Maybe ~5% of ppl who go into ER "move up"... the exits are notoriously the most vast cuz you gain a more transferable fundamental investing skillset/mindset. Coupled with your IB deal experience and MBA it seems like this would open doors into the jobs you'd really want on the buyside in AM or at a HF. After barely even a year on the job, with your background, you'd be getting looks from HHs. I'd lift that offer if I were you.

Also, ER isn't dying necessarily that's a misinformed take. Broadly its shrinking as the BB firms that post-MFiD can't receive the degree of comp for their services, it's becoming less core to their business. But, this actually is an opportunity for the Pipers/Cowans: Corporate Access and Research Coverage is a fundamental market need and these types of shops are gaining share while becoming relevant in Mid-cap/Large-Cap names.
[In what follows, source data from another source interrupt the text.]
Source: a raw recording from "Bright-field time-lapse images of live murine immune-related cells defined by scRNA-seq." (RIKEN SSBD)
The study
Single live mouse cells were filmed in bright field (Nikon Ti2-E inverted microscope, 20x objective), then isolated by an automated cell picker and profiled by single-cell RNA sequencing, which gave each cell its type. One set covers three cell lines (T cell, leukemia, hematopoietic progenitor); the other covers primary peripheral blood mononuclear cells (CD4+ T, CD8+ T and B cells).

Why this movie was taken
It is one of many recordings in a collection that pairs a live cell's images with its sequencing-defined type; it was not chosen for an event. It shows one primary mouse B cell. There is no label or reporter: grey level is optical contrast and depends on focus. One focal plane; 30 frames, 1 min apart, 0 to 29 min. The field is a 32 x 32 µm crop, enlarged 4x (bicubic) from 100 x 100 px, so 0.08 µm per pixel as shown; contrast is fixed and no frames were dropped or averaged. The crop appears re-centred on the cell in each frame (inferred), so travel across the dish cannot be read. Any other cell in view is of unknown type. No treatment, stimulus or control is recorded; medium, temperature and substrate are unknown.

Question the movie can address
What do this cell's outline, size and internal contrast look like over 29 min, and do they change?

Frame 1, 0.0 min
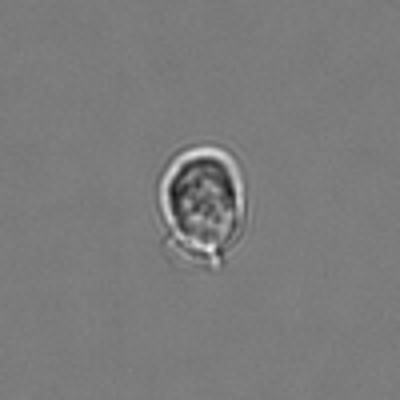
This is a single primary B cell from mouse blood, identified afterwards by its sequenced transcriptome. A resting B lymphocyte is mostly nucleus, with compact chromatin, wrapped in a thin layer of cytoplasm holding a few mitochondria and little secretory machinery. Beneath its membrane, cortical actin and myosin, linked to the membrane by ERM proteins, set its shape. In other work, circulating lymphocytes are round and covered in microvilli, and when they polarise they form a broad front and a narrow rear, the uropod. With no recorded stimulus, the movie asks how much an isolated cell reshapes itself over half an hour.

The cell is now about 6 by 8 µm, within the range of a small, unactivated lymphocyte, and its dense, well-bounded body fits an intact membrane. It is not spherical: one end is smooth and domed with a strong refractile rim, while the other narrows, loses that rim along one flank, and carries a small stub about 1 µm long, with a fainter speck at the opposite corner of that end. The weak rim suggests that this end is thinner or lies at another height. The asymmetry would fit a polarised cell with a uropod or retraction fibre, but the stub could also be a small bleb or attached debris; one frame cannot decide.

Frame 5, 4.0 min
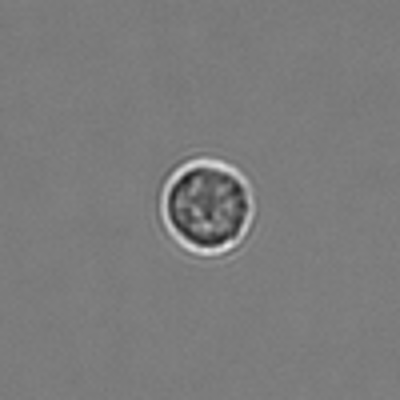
The B cell gives up its elongated shape and rounds up within about three minutes, a speed that fits active actomyosin remodelling rather than growth or swelling. The terminal stub is gone by 1 min, while the cell is still elongated. By 2 min it is pear-shaped: a narrow, darker, more uniform cap sits on a broad, mottled body, with shoulders between them. The cap is probably organelle-poor cytoplasm in a protrusion, with the nucleus in the body behind it. Within the next minute the cap is absorbed, so the cell is nearly circular at 3 min, and it stays so at 4 min, about 7 µm across.

The pear stage supports the earlier idea of a polarised cell, although the stub could have been retracted, shed or moved out of focus. Myosin tension spread more evenly around the cortex, perhaps with loosened adhesion, could round the cell and hold it round. Tilting onto its end is less likely alone, because the width increased from about 6 µm. Re-centring hides whether the body moved into the cap or the cap pulled back.

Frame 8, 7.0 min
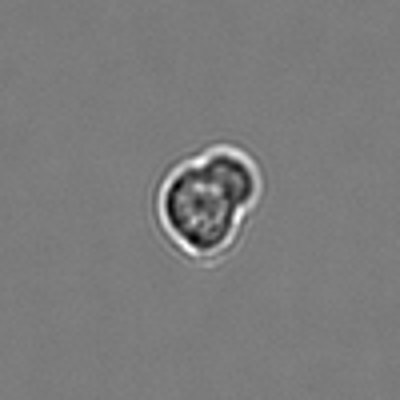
The B cell switches repeatedly between round and polarised shapes, so its rounding at 4 min was a pause rather than a settled state. By 5 min it is a teardrop with a speck about 1 µm across at its narrow tip, by 6 min it is round again, and by 7 min it has pushed out a broad lobe. A similar speck returning at a narrow end makes a uropod-like tail or retraction fibre more likely, though sticky debris remains possible.

The lobe, about 4 µm wide, joins the body through a shallow waist, while the opposite end tapers. Cortical myosin is probably squeezing the body and driving cytoplasm into a weaker region as a large bleb, or actin polymerisation is extending a pseudopod; one-minute sampling cannot separate them. Division is unlikely, because this unequal shape arose from a small round cell within a minute without visible mitotic preparation. Apoptotic blebbing is not excluded, but the earlier reversible changes favour a living, motile cortex.

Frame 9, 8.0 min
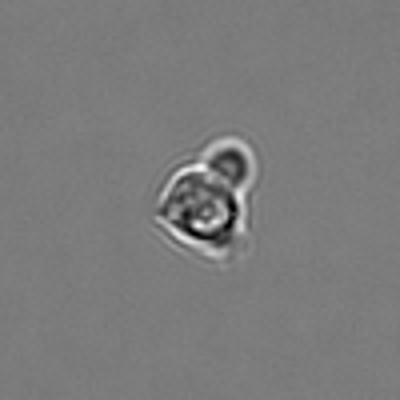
The B cell sharpens its polarity: the lobe persists and narrows from about 4 to 3 µm, while the opposite end of the body flattens between two pointed corners. The lobe stays continuous with the body but looks more uniform inside, which fits organelle-poor cytoplasm, with the nucleus probably held behind the neck. Its wider, softer rim suggests that it also sits at another height, which would blur its contents. A bleb now being drawn back by a rebuilt actin cortex, or a pseudopod with a contractile ring at its base, would both look like this.

The pointed corners add new evidence. Cortical tension alone rounds a free cell, so a straight edge between sharp points suggests that the membrane is held there, probably by adhesions. The edge could be a contracting rear with short retraction fibres; equally it could be a spreading front, and then the narrow-necked lobe would be the uropod. A faint blur beside one corner could be such a fibre out of focus, or debris. The first frame also had specks at two corners, so this kind of held end recurs, but which end leads cannot be read. The internal pattern has rearranged too, but rotation or a focus shift could explain that.

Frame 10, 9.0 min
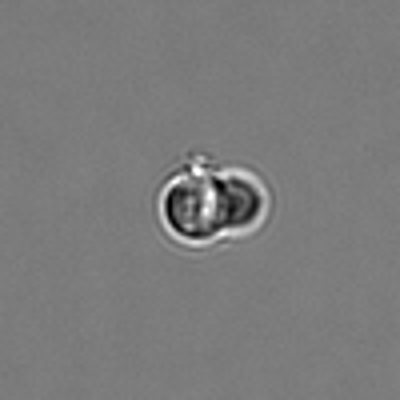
The B cell has let go of its flattened, pointed end and moved more of its volume into the lobe. The main body is now smooth and rounded, about 6 µm across, while the lobe has broadened from about 3 to 4–5 µm and the waist is wider. This argues against the lobe being a bleb in retraction, as suggested at 8 min. More likely, cortical contraction is pushing cytoplasm through the neck, perhaps with part of the nucleus, although a new lobe could have replaced the old one within the unsampled minute.

The lost corners fit released adhesions or retracted fibres. A bright, specked projection now sits on the body's flank beside the waist, rather than opposite the lobe, which weakens the simple front-and-uropod reading. It could be a surface fold, small bleb or clinging debris. The bright band across the body may mark a nuclear edge or folded membrane. The two-lobed outline resembles cytokinesis, but its rapid changes make ongoing cortical remodelling more likely.

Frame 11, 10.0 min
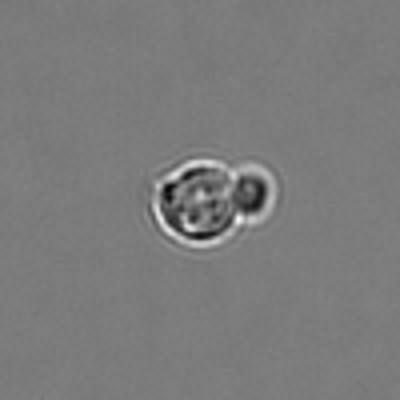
The B cell has shifted volume back out of the lobe and tightened the neck. The main body has widened from about 6 to 6.5 µm, while the lobe has shrunk to about 3–3.5 µm and become nearly round, meeting the body at sharp notches. A round lobe on a narrow base is what fluid pressure produces under weakly supported membrane, so a bleb now looks more likely than an actin-driven pseudopod. Two points temper this. Blebs inflate over tens of seconds [PMC9337749], whereas this lobe, if it is one structure, has lasted since 7 min; and a uropod raised off the dish would also be a round, narrow-necked knob. Its wide, soft rim suggests that it does sit outside the focal plane, making its size less certain.

The mottled texture fills the body and the lobe stays plainer, so the nucleus probably remains in the body; the transfer into the lobe suggested at 9 min was either brief or partial. Myosin at the neck could be narrowing it, though tension in the body cortex alone might suffice. The flank projection and bright band are gone, and a small shoulder now lies opposite the lobe, perhaps from a new fold or rotation. Continuity through the neck is unresolved, so pinching off cannot be excluded.

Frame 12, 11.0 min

Think of the ER gig as a revolving door with a steady check and benefits in the mean-time.

    • 3
Aug 11, 2019

Real talk alert: Looking at your story the main concern I would have as a hiring manager is that you seem to have bounced around. Moving from role to role, and even from industry to consulting to banking to principal investing. As an objective observer, I have a tough time understanding what you even want to do. This is not a good look and this is what you really need to fix / address. Your resume is what it is, so you need to confront this one head on. Have a story (or multiple stories, depending on who you're talking to) about why this next move and very specifically why it WILL NOT BE just another stepping stone. And this is where I tell you your comment above troubles me because that is exactly how you really are viewing your next move. You really need to stop thinking about the "future" and start thinking about what you are doing right now. Take the job with the ER firm. It's in your industry (A) so the plot arc on your resume makes sense (stay far far away from that fake investment bank you are talking to). Then, put in a solid 4 or 5 years with them and then reassess. You may love your coworkers and the lifestyle and eventually even the money too and end up wanting to stay. Or you may realize your passion is elsewhere. But you absolutely cannot go into situations where you are looking to your next move before you've even gotten in the door. People can sniff that out from a mile away, and frankly so could I, even all the way through a WSO online forum. You are the wide receiver who is looking upfield before the ball is in his hands but then drops it because he isn't paying attention to the job at hand.

Jul 19, 2019

You've received some good advice so far. If I were you, unless you absolutely need the $ / insurance, I'd keep on looking.

Could you go back to your BB bank? If you had to leave due to health reasons, but performed decently in your 1 year there, would they not be willing to have a conversation, even if it's your old bosses putting in a good word for you in another group at the bank?